*Input*:
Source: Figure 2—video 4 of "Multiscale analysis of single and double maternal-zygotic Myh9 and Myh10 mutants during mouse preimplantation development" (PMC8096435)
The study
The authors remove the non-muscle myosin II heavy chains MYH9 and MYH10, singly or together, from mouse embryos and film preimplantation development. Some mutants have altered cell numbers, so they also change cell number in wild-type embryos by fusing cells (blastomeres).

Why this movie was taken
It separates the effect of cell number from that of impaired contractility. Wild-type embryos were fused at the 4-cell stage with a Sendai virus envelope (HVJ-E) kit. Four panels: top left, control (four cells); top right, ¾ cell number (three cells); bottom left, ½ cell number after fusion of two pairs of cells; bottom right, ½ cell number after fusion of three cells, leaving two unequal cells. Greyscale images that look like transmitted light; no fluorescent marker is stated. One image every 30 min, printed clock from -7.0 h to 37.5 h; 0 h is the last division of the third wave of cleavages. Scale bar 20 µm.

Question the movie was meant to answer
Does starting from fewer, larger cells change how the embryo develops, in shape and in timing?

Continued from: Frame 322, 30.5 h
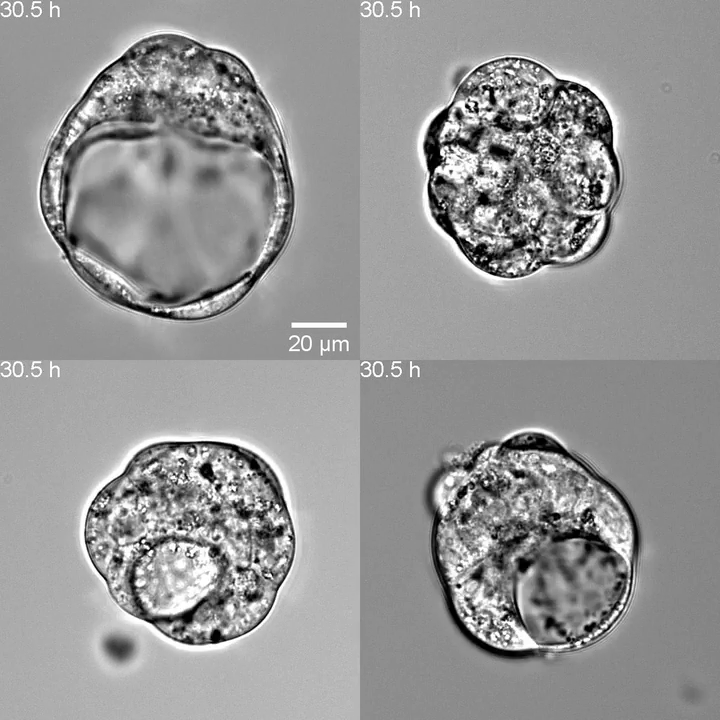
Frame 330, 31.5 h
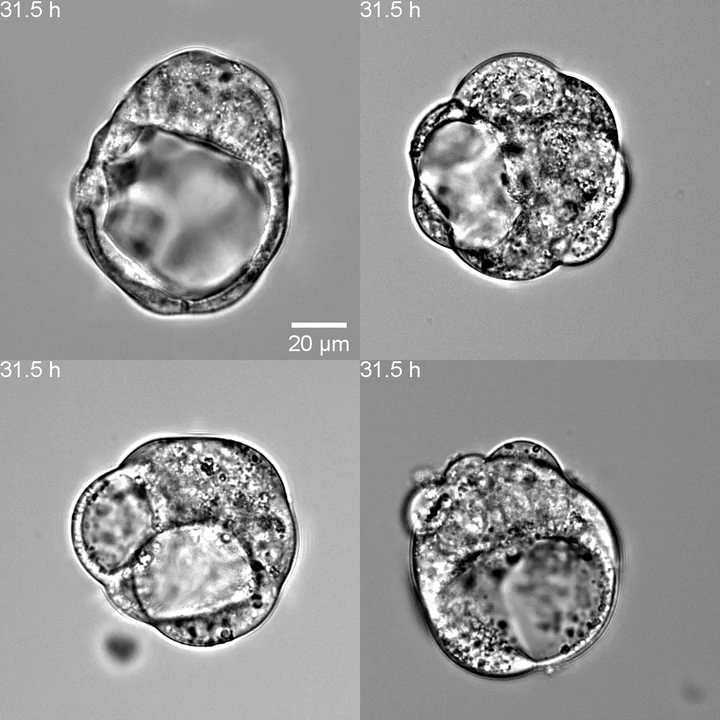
The ¾ embryo now opens a cavity, so all three fused embryos accumulate fluid: reduced cell number appears to delay cavitation rather than abolish it. Its pocket, about 26 µm wide at 31.0 h, reaches about 35 × 46 µm by 31.5 h behind a thin outer wall. Cavities here follow the apparent fifth division wave, as in the control, but one embryo per condition cannot separate division cycle from elapsed time.

The equal pair's cavity widens from about 32 to 43 µm, supporting real fluid gain over mere turning. A second compartment appears beside it by 31.0 h and swells to about 25 × 36 µm, still walled off; it is either another lumen or an intracellular vacuole. The unequal pair's cavity deepens modestly, and a darker region beside it may also contain fluid.

The control partly deflates: its profile shrinks by about 7% by 31.0 h and 17% by 31.5 h, and its cavity narrows from about 74 to 59 µm. Trophectoderm cells along one flank are thick and bulging at 31.0 h. Mitotic rounding may have loosened junctions and let fluid leak, but thickening could equally follow from lost pressure, and no furrow is clear.

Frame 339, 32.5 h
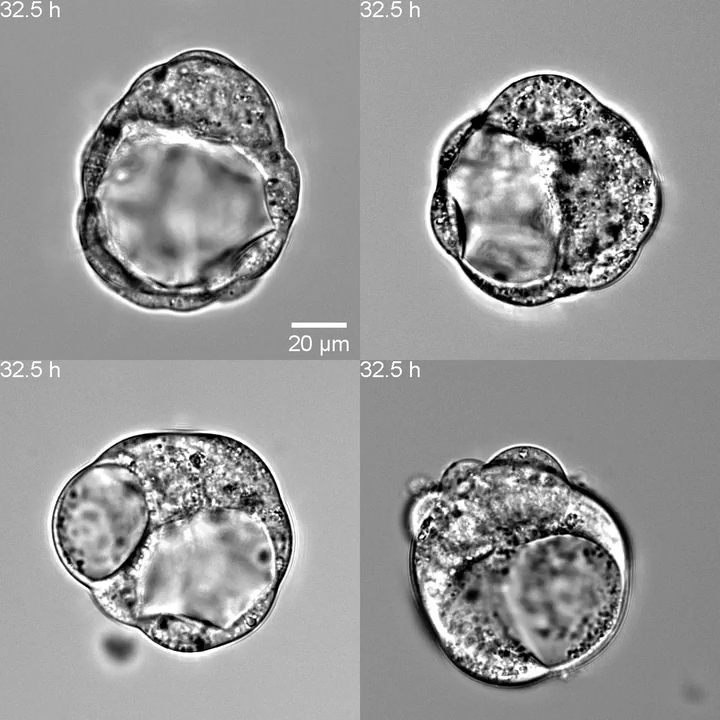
All three fused embryos now keep accumulating fluid, so their late cavitation looks like delay rather than failure. The ¾ embryo gains most steadily: its cavity grows from about 35 × 46 to 41 × 57 µm while bulging outer cells flatten and its contour smooths. Ion and water transport across a sealed outer layer probably raises luminal pressure and stretches these cells.

In the equal pair, both compartments enlarge without joining, the main one from about 43 to 49 µm wide and its neighbour to about 33 × 41 µm. The main cavity has corners where cells meet, as expected of an intercellular lumen. The neighbour stays smoothly oval inside a thin granule-studded shell. In single-celled fused embryos from the same study, which have no space between cells, fluid likewise collects in smooth round compartments, so an intracellular vacuole is the likelier reading, though not proven. The unequal pair's cavity enlarges only slightly.

The control neither refills nor shrinks much further, holding at about 60 µm across. Its outer cells remain thick and scalloped, consistent with lowered pressure after the leak or persistent cell rounding; no furrow is clear.

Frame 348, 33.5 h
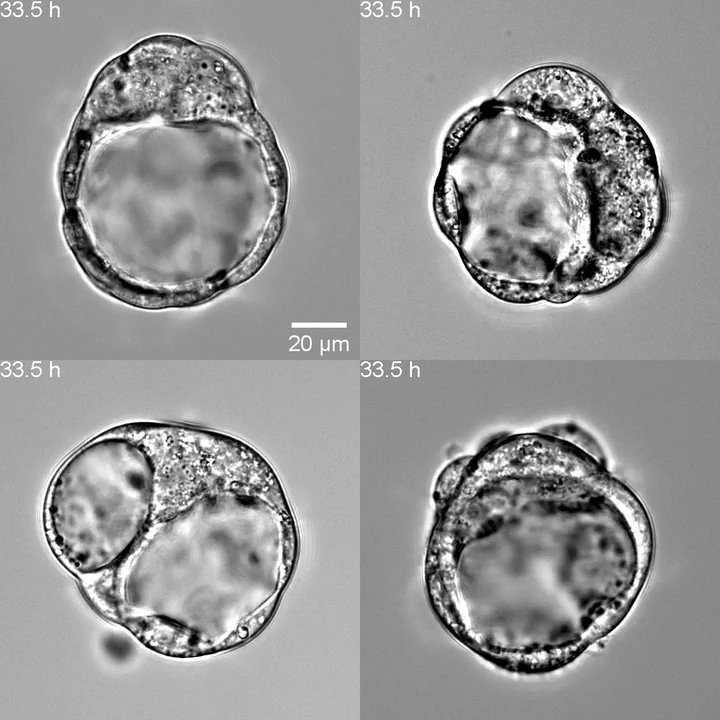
The control reseals and resumes pumping: its cavity widens from about 62 to 70 µm and the outer cells thin as their scalloped contour smooths. Refilling supports a transient leak at 31.5 h. Mouse blastocysts commonly cycle through collapse and re-expansion, and leaks around mitotic cells are one proposed cause, but no division is evident here.

The ¾ embryo's cavity also grows, to about 46 × 62 µm, pressing its inner mass thinner against one side. In the equal pair, the main cavity widens from about 47 to 56 µm and its oval neighbour reaches about 36 × 47 µm. Their wall still holds, so two compartments keep gaining fluid without sharing it.

In the unequal pair, fluid suddenly spans about 65 µm, nearly all of the change by 33.0 h. Turning probably exposes the darker region seen earlier, supporting that it holds fluid. A blurred pale seam with granules to one side runs to a corner in the outer wall. It may be a septum between two compartments, or just the border between two trophectoderm cells seen face-on across a single lumen. The small cells remain outside this mass.

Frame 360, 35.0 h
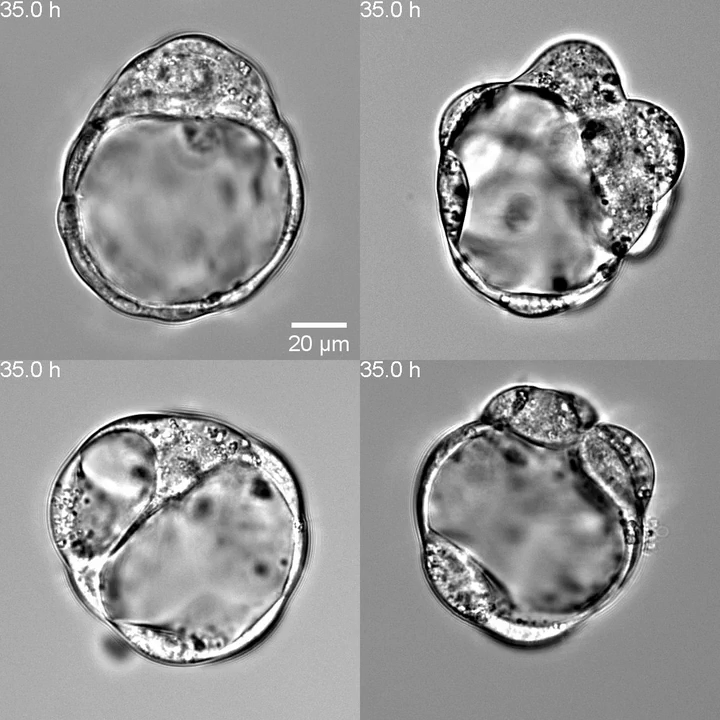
The equal-pair embryo now redistributes its fluid. Its oval compartment holds at roughly 36 × 47 µm through 34.5 h, then by 35.0 h shrinks to a pocket about 26 µm wide beside granular cytoplasm, while the main cavity widens from about 57 to 68 µm and the notch between them smooths. An intracellular vacuole probably discharged much of its fluid into the lumen; in normal mouse embryos, far smaller cytoplasmic vesicles are released between cells as the cavity forms (PMC6912163). No opening is visible, and tilting may contribute.

The unequal pair turns further, and its pale seam is lost by 34.5 h, leaving one cavity about 70 µm across. Either a thin septum opened or a cell border rotated out of view. Several wall cells thicken and bulge by 34.5–35.0 h, possibly rounding for mitosis. The outer small cells still cling outside at 34.5 h, apparently contributing little to the epithelium.

In the ¾ embryo, cells of the thick side bulge from 34.0 h, opening a deep cleft. Mitotic rounding is likely, though no furrow is clear. The cavity nevertheless grows to about 51 × 75 µm, so its seal probably holds. The control re-expands to about 77 µm, about the size it had before the leak.

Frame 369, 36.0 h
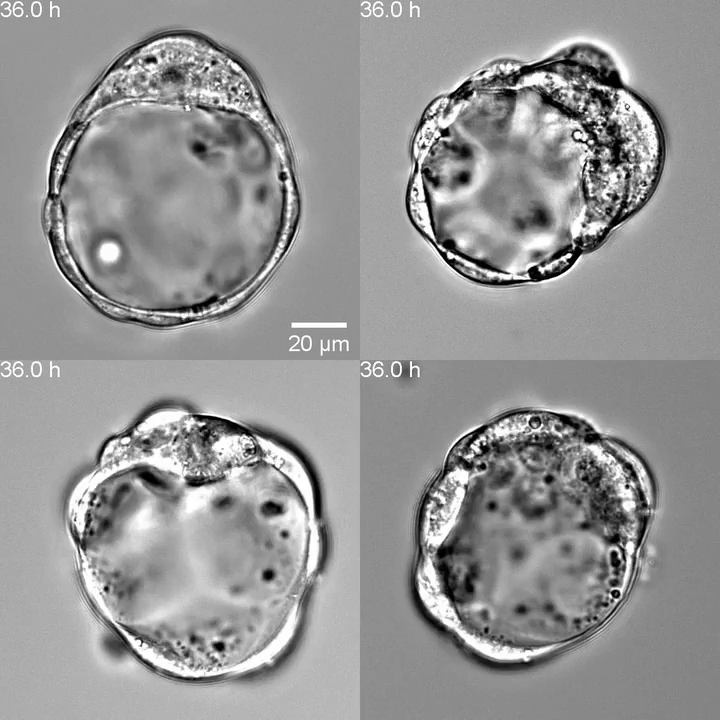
Trophectoderm cells in the unequal-pair embryo now probably divide without emptying the cavity. A lens-shaped wall cell rounds into a sphere about 27 µm across at 35.5 h, bulging into the lumen, and has flattened or left view by 36.0 h. That brief rounding suits mitosis, but the embryo also turns, so no daughters can be traced. The same turning, more than reintegration, probably hides the outer small cells.

The ¾ embryo's thick side closes much of its cleft as bulging cells spread again, supporting the mitotic rounding suspected earlier. Lobes first intrude on the cavity at 35.5 h, then it broadens to about 60 × 69 µm while shortening, so net fluid gain is unclear.

In the equal pair, the side pocket loses its boundary by 35.5 h and a single lumen about 84 µm wide shows by 36.0 h, strengthening the case that the compartments joined. The control continues inflating, to about 81 µm, its inner mass capping one pole.

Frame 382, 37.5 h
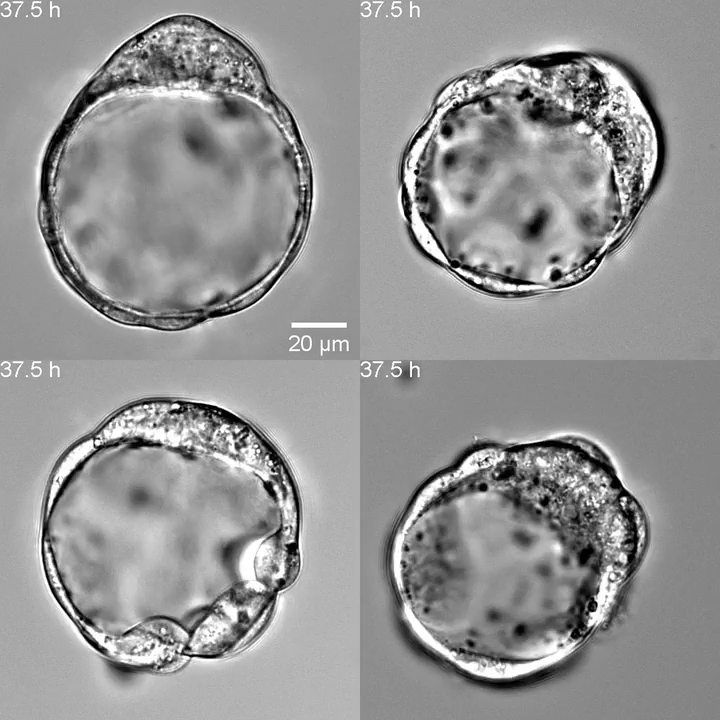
All four embryos end as expanded blastocysts, so halving cell number does not stop a few large cells from building a sealed, fluid-retaining epithelium. The control inflates to about 87 µm across its cavity, its trophectoderm stretched thin below a thick cap, probably the inner cell mass. The ¾ embryo draws in its protruding cell and broadens modestly to about 67 µm, with a crescent-shaped thick side.

In the equal pair, a wall cell about 23 µm across looks rounded at 36.5 h, and by 37.5 h adjacent trophectoderm cells round up and bulge into the lumen. Mitosis is likely, though no furrow is clear and turning contributes. The cavity stays near 83 µm, so the seal probably holds. One unequal-pair wall cell bulges outward at 36.5 h and flattens by 37.0 h, leaving a thick granular side. Branching pale seams cross its lumen at 37.0–37.5 h, as expected of trophectoderm borders seen face-on, so the seam seen at 33.5 h may never have been a septum.

Cavities became clear about 5.5–8 h after the control's, suggesting delay, but single embryos and unmarked lineages limit that conclusion.

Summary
Mouse embryos partition a fixed volume by cleavage, pull their cells together by balancing cortical tension against adhesion, then pump fluid behind a sealed epithelium. Fusion at the 4-cell stage gave three or two larger cells, which still divided in the third wave (-3.0 to 0.0 h). Contacts began to spread from about 2.5 h, with compaction uneven by 6.5 h. From 9.0 h in the control to about 13.0 h in the equal pair, the fourth wave loosened every embryo as cells rounded for mitosis, and all had recompacted by 19.5 h. Apparent fifth waves followed from about 20 h (control), 21.5 h (¾), 23–24 h (equal pair) and 23.5–26.5 h (unequal pair). Cavities were clear at about 23 h in the control, 28.5 h in the unequal pair, 30 h in the equal pair and 31 h in the ¾ embryo. The control partly deflated at 31.0–31.5 h and refilled. All four were expanded blastocysts by 37.5 h, probably by ion-driven water entry, as in normal embryos.

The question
The movie answers partly. Fewer, larger cells still cleave (-0.5 h), compact (19.5 h) and build blastocysts (37.5 h), so shape development is largely preserved with intact myosin genes. Fusion keeps genome and cytoplasm in proportion, which probably helps: double-sized embryos with doubled genomes reach blastocyst, while double-sized diploids mostly fail (PMC12800424). The fused embryos contain larger building blocks and had smaller or thicker-walled cavities than the control at 32.5 h. Timing differs more: their cavities appeared about 5.5–8 h later. Delay did not scale with cell number, because the ¾ embryo was last. Lengthened cycles cannot explain it alone, since the gap from the start of the fifth wave to a clear cavity ranged from about 3 h (control) to 9.5 h (¾). Single embryos, tilting, raised ploidy and possible effects of fusion treatment prevent a firm conclusion.

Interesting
1. The equal-pair embryo grew a smooth oval compartment beside its lumen (31.0–34.5 h), which shrank as the main cavity grew. A large cell may store fluid in a vacuole, then discharge it; single-celled fused embryos in the same study fill similar round compartments. Moderately sure of fluid transfer, less of its being intracellular; membrane labelling and a fluid-phase dye in 3D would decide.

2. Larger cells tended to cycle more slowly: in the ¾ embryo small cells divided 11–11.5 h after birth and a large one after 12 h, against 12.5–13 h or more in the equal pair and about 14 h in triple-volume daughters. Volume or extra genomes may slow the cycle. Low to moderate confidence, because the control's first-born cells also waited about 13 h; track histone-labelled nuclei, and change volume by removing cytoplasm without altering ploidy.

3. Small cells clung outside the unequal pair's cavitating mass (30.5–34.5 h). Size mismatch might let softer or tenser cells be excluded, or they may be dying or fragments. Their origin from the unfused cell is a guess. Label that cell before fusion, then measure surface tension, polarity and viability.

*Prompt*: Please copy the lines in the records above between the one holding "Why this movie was taken" and the one holding "Continued from: Frame 322, 30.5 h", inclusive, exactly and with no other line.

*Answer for this exercise*:
Why this movie was taken
It separates the effect of cell number from that of impaired contractility. Wild-type embryos were fused at the 4-cell stage with a Sendai virus envelope (HVJ-E) kit. Four panels: top left, control (four cells); top right, ¾ cell number (three cells); bottom left, ½ cell number after fusion of two pairs of cells; bottom right, ½ cell number after fusion of three cells, leaving two unequal cells. Greyscale images that look like transmitted light; no fluorescent marker is stated. One image every 30 min, printed clock from -7.0 h to 37.5 h; 0 h is the last division of the third wave of cleavages. Scale bar 20 µm.

Question the movie was meant to answer
Does starting from fewer, larger cells change how the embryo develops, in shape and in timing?

Continued from: Frame 322, 30.5 h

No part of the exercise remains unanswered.